=== Section Start ===
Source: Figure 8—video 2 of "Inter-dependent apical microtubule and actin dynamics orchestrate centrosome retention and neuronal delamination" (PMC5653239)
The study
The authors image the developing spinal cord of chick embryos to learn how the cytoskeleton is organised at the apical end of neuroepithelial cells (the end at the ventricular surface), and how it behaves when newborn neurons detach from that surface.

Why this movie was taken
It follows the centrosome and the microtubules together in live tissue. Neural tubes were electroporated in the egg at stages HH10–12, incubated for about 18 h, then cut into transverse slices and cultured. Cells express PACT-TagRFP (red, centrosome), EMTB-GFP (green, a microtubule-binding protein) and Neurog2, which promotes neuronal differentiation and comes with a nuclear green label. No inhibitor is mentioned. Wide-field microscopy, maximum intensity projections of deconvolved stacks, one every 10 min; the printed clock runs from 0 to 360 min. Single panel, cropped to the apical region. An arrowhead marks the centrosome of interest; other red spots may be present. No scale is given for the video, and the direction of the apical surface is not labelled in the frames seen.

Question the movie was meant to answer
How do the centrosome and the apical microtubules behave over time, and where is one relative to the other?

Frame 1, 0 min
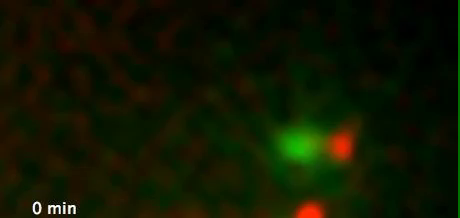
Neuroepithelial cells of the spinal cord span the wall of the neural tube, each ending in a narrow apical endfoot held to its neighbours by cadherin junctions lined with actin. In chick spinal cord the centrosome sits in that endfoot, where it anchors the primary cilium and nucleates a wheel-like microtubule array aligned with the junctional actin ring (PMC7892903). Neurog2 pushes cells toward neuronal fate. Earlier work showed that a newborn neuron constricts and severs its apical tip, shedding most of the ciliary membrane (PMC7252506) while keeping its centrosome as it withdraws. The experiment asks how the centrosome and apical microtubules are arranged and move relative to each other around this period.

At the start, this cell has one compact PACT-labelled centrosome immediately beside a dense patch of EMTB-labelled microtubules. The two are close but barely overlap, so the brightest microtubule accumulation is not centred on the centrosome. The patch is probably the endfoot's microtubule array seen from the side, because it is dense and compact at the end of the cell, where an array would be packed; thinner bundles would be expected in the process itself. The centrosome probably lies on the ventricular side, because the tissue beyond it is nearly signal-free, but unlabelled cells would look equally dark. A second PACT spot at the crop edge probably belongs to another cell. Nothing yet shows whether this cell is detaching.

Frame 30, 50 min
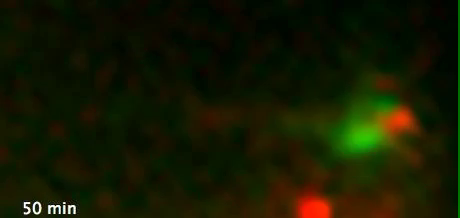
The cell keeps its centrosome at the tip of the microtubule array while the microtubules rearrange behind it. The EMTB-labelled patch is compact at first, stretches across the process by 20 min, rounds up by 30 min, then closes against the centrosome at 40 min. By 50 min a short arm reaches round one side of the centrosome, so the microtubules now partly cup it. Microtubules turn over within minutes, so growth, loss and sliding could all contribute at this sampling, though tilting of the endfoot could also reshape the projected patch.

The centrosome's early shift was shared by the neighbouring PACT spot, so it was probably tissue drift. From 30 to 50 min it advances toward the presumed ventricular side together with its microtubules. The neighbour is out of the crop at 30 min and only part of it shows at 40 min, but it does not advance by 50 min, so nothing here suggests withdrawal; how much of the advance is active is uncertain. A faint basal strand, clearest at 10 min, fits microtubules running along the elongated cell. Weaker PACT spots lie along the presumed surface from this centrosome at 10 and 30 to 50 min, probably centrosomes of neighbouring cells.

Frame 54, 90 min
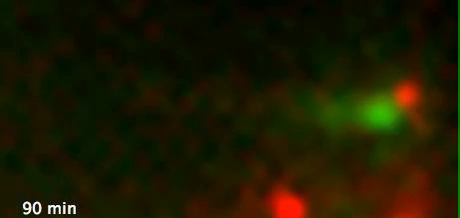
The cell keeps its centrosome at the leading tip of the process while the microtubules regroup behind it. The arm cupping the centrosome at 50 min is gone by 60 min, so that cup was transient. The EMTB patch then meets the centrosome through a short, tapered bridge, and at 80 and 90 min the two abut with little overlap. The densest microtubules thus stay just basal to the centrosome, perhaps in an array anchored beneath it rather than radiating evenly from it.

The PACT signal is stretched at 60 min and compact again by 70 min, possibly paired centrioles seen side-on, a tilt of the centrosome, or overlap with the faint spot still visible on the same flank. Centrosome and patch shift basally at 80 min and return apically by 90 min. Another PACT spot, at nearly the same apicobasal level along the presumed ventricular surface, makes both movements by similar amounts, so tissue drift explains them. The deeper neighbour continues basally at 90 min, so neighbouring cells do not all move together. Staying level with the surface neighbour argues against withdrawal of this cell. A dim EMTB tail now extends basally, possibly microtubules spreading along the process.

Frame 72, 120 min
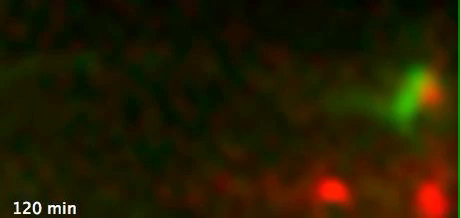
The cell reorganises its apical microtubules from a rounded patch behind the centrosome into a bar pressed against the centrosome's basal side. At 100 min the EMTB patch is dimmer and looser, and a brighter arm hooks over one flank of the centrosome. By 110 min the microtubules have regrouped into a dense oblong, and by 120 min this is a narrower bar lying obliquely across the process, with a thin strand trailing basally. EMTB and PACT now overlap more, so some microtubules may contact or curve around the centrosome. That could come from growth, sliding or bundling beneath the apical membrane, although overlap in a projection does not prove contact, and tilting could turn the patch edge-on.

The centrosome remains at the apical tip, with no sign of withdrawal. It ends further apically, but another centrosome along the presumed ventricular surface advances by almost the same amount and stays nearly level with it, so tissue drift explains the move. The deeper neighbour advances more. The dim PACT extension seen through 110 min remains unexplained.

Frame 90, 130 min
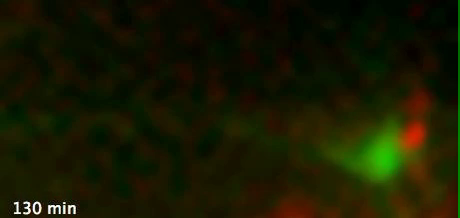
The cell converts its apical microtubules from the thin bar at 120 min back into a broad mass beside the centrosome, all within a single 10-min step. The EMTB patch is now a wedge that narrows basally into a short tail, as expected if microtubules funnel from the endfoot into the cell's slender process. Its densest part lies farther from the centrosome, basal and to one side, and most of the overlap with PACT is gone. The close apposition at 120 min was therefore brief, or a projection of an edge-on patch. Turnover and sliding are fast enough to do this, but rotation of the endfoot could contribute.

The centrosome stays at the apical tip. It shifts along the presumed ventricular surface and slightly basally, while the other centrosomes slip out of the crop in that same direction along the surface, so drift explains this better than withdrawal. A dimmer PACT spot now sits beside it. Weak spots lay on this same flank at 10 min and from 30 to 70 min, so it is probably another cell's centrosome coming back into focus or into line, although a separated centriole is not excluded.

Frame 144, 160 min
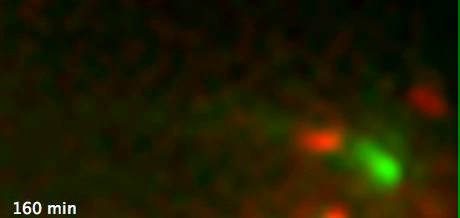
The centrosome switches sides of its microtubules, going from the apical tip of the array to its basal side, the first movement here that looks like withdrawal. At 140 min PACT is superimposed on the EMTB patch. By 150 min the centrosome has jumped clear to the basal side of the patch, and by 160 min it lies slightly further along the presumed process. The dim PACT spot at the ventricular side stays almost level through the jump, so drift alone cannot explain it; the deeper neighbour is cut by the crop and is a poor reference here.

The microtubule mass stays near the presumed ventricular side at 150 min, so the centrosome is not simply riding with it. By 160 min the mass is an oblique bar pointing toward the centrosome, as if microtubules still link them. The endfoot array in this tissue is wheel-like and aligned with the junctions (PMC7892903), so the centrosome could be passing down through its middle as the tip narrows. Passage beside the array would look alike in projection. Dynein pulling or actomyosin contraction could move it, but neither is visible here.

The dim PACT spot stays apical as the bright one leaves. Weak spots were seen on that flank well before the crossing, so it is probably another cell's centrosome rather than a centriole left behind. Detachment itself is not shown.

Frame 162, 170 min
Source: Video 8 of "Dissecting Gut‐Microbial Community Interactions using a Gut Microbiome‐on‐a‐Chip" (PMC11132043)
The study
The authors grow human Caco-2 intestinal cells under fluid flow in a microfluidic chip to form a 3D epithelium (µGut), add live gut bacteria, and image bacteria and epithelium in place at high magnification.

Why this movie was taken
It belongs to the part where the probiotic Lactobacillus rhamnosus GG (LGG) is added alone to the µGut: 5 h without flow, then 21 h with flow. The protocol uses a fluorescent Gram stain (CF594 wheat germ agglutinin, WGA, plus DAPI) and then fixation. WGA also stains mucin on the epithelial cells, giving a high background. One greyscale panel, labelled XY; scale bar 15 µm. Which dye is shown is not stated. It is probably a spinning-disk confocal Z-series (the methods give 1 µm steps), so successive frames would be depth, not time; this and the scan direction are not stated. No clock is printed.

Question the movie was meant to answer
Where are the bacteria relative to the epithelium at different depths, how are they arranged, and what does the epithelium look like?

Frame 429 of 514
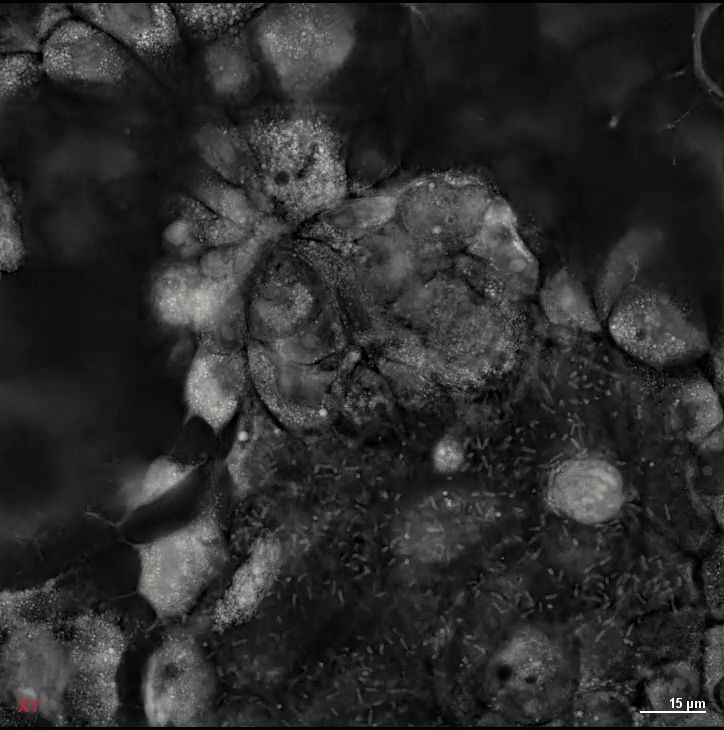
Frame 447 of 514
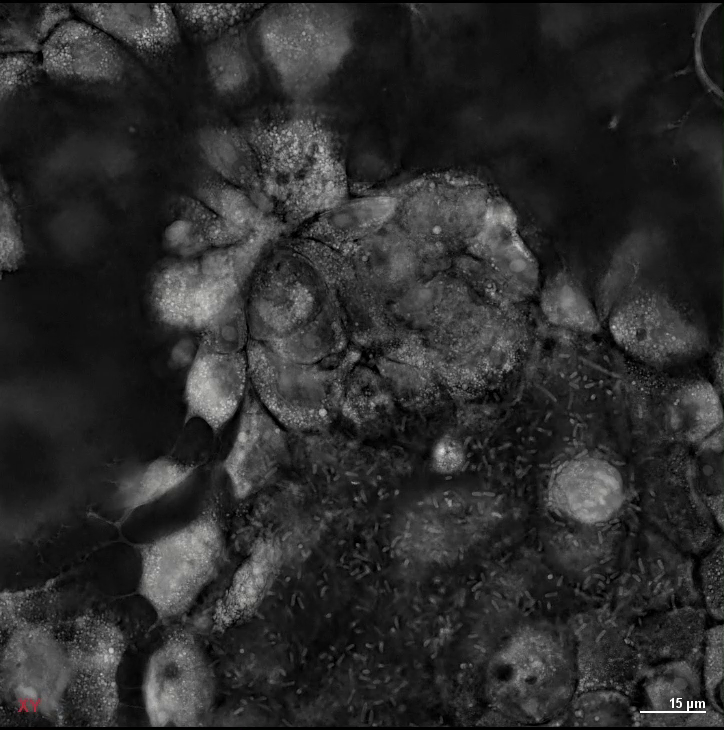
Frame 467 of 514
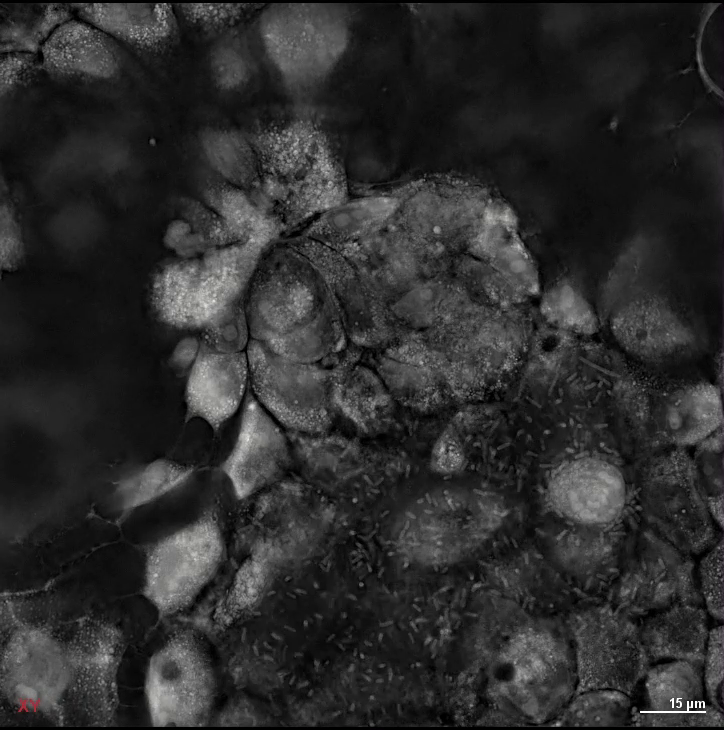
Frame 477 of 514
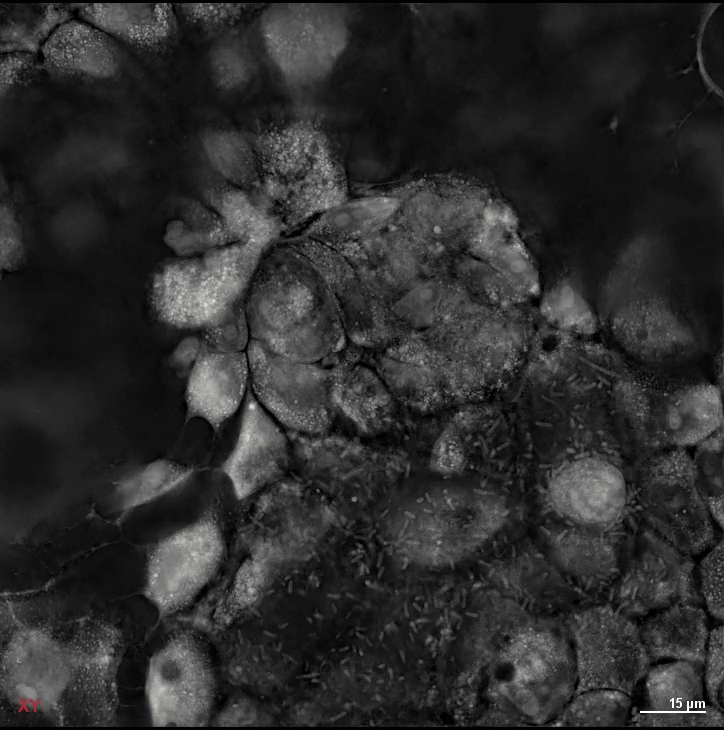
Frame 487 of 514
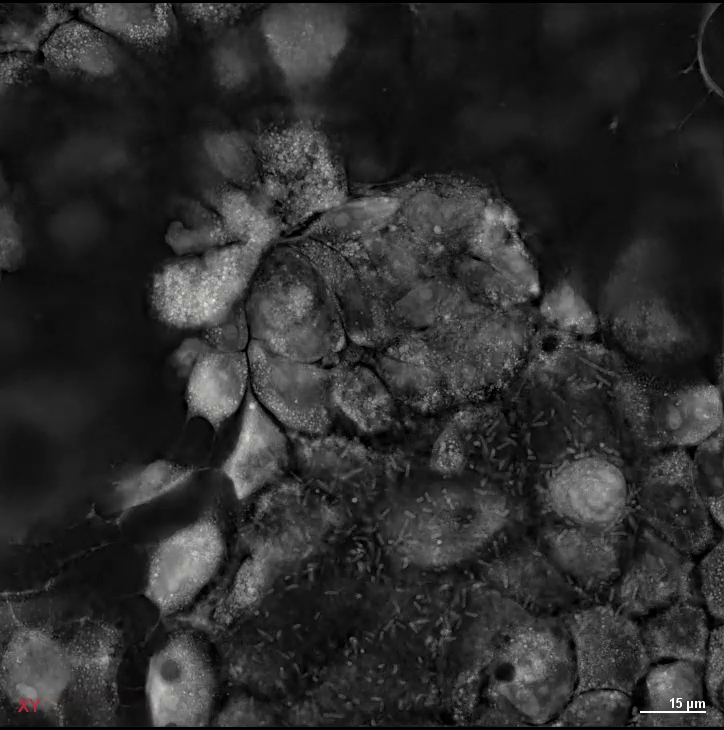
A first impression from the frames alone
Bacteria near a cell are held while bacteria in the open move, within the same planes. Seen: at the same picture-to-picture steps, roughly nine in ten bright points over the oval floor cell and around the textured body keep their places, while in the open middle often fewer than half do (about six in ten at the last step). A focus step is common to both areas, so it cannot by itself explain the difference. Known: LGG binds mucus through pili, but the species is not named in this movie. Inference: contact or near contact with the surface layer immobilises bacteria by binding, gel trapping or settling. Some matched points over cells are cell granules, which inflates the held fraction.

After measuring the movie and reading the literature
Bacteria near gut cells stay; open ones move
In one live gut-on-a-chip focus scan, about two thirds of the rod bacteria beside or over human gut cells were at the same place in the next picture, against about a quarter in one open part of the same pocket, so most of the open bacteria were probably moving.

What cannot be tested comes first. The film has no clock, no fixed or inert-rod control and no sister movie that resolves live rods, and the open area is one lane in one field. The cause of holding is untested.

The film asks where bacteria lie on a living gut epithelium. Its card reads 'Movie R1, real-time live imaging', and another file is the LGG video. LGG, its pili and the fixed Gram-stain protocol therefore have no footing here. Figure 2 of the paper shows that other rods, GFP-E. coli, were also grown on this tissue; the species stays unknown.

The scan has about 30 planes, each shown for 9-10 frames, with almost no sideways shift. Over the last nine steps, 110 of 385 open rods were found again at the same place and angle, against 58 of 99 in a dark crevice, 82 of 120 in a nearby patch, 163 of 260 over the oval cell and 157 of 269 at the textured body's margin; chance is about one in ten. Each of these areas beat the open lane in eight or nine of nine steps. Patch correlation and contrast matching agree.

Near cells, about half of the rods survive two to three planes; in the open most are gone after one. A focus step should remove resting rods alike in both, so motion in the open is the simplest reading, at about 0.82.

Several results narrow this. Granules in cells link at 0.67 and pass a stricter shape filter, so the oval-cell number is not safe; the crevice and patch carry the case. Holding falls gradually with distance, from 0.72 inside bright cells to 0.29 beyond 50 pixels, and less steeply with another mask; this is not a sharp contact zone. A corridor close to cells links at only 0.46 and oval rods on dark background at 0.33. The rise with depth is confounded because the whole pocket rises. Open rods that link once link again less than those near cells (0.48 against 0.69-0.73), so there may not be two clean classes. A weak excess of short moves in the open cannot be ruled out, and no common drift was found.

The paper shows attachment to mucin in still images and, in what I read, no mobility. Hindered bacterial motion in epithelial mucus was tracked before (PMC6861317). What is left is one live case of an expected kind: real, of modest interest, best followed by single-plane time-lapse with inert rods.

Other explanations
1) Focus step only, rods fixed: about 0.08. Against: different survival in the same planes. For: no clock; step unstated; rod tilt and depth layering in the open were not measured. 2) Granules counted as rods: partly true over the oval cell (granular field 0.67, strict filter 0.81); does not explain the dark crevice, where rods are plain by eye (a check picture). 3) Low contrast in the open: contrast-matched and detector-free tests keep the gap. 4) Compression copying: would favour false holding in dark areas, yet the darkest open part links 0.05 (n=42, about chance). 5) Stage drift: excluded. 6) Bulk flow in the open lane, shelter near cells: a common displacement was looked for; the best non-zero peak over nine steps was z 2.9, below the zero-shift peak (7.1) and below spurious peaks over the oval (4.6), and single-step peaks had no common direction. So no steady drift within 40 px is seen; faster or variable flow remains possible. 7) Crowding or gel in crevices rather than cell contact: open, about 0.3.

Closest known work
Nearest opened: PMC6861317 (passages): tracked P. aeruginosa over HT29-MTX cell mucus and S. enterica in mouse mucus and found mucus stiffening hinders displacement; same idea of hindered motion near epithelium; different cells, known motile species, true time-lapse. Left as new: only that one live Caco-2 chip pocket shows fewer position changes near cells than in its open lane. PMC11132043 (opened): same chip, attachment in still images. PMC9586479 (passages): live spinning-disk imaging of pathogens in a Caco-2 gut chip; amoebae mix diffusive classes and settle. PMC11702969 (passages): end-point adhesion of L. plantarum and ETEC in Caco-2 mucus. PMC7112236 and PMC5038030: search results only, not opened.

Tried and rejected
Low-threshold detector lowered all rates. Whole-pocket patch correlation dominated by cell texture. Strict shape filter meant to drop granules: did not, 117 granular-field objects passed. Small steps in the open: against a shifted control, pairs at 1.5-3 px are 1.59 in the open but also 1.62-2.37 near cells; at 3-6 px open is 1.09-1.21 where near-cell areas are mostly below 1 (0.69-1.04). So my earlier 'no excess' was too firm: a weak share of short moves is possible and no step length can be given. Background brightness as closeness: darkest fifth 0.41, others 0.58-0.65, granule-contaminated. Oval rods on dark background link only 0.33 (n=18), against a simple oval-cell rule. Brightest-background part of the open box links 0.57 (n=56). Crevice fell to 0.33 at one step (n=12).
=== Section End ===
Scan the records above for the word "Source". Show each line in which it appears.

Source: Figure 8—video 2 of "Inter-dependent apical microtubule and actin dynamics orchestrate centrosome retention and neuronal delamination" (PMC5653239)
Source: Video 8 of "Dissecting Gut‐Microbial Community Interactions using a Gut Microbiome‐on‐a‐Chip" (PMC11132043)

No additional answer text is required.